** Records excerpted from a collection **
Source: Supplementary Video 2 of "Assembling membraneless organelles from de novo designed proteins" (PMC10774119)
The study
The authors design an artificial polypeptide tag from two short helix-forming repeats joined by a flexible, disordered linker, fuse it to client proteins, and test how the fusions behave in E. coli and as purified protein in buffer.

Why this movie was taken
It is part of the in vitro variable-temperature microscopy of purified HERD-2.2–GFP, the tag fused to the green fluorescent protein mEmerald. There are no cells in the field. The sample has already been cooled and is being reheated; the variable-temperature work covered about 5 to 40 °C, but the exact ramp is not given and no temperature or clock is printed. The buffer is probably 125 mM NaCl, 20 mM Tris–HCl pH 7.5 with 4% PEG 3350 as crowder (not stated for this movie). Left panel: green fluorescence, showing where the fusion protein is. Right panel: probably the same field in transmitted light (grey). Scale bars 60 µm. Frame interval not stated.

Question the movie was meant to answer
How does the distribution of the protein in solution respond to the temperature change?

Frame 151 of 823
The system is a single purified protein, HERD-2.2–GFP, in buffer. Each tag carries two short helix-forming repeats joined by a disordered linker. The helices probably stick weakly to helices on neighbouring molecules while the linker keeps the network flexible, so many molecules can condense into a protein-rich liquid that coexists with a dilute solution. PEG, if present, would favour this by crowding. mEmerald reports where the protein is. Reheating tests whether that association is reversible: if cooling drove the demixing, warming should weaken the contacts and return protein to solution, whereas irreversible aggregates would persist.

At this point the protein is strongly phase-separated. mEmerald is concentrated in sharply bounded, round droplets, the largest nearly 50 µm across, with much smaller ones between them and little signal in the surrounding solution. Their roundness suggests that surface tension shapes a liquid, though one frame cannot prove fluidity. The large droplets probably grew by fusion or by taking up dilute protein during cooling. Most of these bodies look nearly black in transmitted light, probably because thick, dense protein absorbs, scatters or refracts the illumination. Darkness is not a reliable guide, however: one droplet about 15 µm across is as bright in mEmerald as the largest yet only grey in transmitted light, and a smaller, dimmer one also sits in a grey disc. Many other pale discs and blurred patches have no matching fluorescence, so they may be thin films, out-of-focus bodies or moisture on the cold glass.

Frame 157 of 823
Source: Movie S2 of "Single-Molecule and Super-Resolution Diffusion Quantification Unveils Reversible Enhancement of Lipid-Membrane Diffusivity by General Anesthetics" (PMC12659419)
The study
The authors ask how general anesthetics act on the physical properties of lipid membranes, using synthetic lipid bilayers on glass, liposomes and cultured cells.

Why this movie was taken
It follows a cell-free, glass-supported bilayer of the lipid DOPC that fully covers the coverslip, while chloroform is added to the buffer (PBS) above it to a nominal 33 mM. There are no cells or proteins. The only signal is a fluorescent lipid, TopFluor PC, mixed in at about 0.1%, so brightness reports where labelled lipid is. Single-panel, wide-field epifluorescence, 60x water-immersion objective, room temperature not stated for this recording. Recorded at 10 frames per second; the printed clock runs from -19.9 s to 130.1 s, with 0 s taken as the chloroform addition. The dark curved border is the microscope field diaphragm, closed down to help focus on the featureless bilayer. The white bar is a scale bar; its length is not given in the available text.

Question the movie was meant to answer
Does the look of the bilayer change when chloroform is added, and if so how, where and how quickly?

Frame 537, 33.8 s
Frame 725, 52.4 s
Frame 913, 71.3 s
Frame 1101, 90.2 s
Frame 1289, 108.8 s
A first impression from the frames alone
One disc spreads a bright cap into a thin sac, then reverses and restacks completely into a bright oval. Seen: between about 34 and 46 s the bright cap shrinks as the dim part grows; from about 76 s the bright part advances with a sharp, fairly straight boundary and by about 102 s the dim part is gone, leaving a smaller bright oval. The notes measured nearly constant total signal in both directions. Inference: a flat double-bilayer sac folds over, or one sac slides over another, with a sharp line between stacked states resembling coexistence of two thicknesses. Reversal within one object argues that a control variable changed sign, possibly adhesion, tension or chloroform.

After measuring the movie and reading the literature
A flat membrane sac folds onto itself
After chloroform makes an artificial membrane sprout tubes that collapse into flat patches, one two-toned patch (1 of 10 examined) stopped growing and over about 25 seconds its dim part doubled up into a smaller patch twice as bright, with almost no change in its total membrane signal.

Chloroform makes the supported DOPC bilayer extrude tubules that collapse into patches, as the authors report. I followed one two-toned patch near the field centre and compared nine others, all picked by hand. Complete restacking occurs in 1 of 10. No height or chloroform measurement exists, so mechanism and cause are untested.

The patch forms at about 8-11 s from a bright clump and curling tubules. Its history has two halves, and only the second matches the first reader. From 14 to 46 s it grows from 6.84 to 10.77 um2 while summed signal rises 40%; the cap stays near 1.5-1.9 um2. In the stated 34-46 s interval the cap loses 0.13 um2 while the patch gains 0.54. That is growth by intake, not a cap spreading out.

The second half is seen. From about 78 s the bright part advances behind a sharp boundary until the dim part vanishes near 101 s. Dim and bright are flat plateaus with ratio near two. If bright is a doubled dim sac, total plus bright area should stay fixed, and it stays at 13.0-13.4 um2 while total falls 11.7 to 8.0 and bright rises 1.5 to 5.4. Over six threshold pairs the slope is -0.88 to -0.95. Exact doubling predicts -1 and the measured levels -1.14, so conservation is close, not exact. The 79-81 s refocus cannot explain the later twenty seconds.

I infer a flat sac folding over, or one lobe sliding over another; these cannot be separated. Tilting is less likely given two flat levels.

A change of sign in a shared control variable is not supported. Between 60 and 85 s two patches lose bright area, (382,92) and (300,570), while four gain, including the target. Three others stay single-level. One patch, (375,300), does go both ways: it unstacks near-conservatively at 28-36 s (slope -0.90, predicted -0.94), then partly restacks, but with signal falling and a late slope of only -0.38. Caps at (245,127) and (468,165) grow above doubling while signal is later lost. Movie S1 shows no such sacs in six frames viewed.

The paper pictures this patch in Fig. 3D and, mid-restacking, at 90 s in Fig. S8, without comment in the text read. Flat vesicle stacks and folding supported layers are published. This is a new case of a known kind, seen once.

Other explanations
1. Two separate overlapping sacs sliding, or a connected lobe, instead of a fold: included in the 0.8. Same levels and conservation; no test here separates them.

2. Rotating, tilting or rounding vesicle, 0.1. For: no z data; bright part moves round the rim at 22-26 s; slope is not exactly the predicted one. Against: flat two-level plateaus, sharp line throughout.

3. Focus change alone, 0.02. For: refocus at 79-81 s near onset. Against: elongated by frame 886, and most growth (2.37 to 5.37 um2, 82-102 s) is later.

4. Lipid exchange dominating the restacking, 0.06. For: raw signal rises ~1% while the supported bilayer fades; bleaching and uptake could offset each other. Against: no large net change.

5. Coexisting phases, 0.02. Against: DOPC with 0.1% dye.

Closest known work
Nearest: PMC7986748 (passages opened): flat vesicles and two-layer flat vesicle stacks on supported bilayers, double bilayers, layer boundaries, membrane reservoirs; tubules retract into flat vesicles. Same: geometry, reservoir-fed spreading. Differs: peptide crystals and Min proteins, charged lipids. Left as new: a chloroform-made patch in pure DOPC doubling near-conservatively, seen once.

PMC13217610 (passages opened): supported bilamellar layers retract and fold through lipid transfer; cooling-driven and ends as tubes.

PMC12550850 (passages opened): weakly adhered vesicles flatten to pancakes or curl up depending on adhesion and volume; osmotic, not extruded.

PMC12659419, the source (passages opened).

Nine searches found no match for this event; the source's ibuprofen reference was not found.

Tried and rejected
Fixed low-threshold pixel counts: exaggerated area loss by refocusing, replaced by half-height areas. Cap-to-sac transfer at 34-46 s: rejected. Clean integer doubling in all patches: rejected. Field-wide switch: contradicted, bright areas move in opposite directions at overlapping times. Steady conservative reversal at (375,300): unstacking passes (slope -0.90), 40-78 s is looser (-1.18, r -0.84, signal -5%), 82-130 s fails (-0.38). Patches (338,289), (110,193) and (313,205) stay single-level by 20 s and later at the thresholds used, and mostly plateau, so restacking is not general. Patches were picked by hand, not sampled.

** What to do **
Beginning with the line that has "It follows a" and ending with the line that has "Frame 725, 52.4 s", set down the lines above exactly and include no others.

** Solution for this task **
It follows a cell-free, glass-supported bilayer of the lipid DOPC that fully covers the coverslip, while chloroform is added to the buffer (PBS) above it to a nominal 33 mM. There are no cells or proteins. The only signal is a fluorescent lipid, TopFluor PC, mixed in at about 0.1%, so brightness reports where labelled lipid is. Single-panel, wide-field epifluorescence, 60x water-immersion objective, room temperature not stated for this recording. Recorded at 10 frames per second; the printed clock runs from -19.9 s to 130.1 s, with 0 s taken as the chloroform addition. The dark curved border is the microscope field diaphragm, closed down to help focus on the featureless bilayer. The white bar is a scale bar; its length is not given in the available text.

Question the movie was meant to answer
Does the look of the bilayer change when chloroform is added, and if so how, where and how quickly?

Frame 537, 33.8 s
Frame 725, 52.4 s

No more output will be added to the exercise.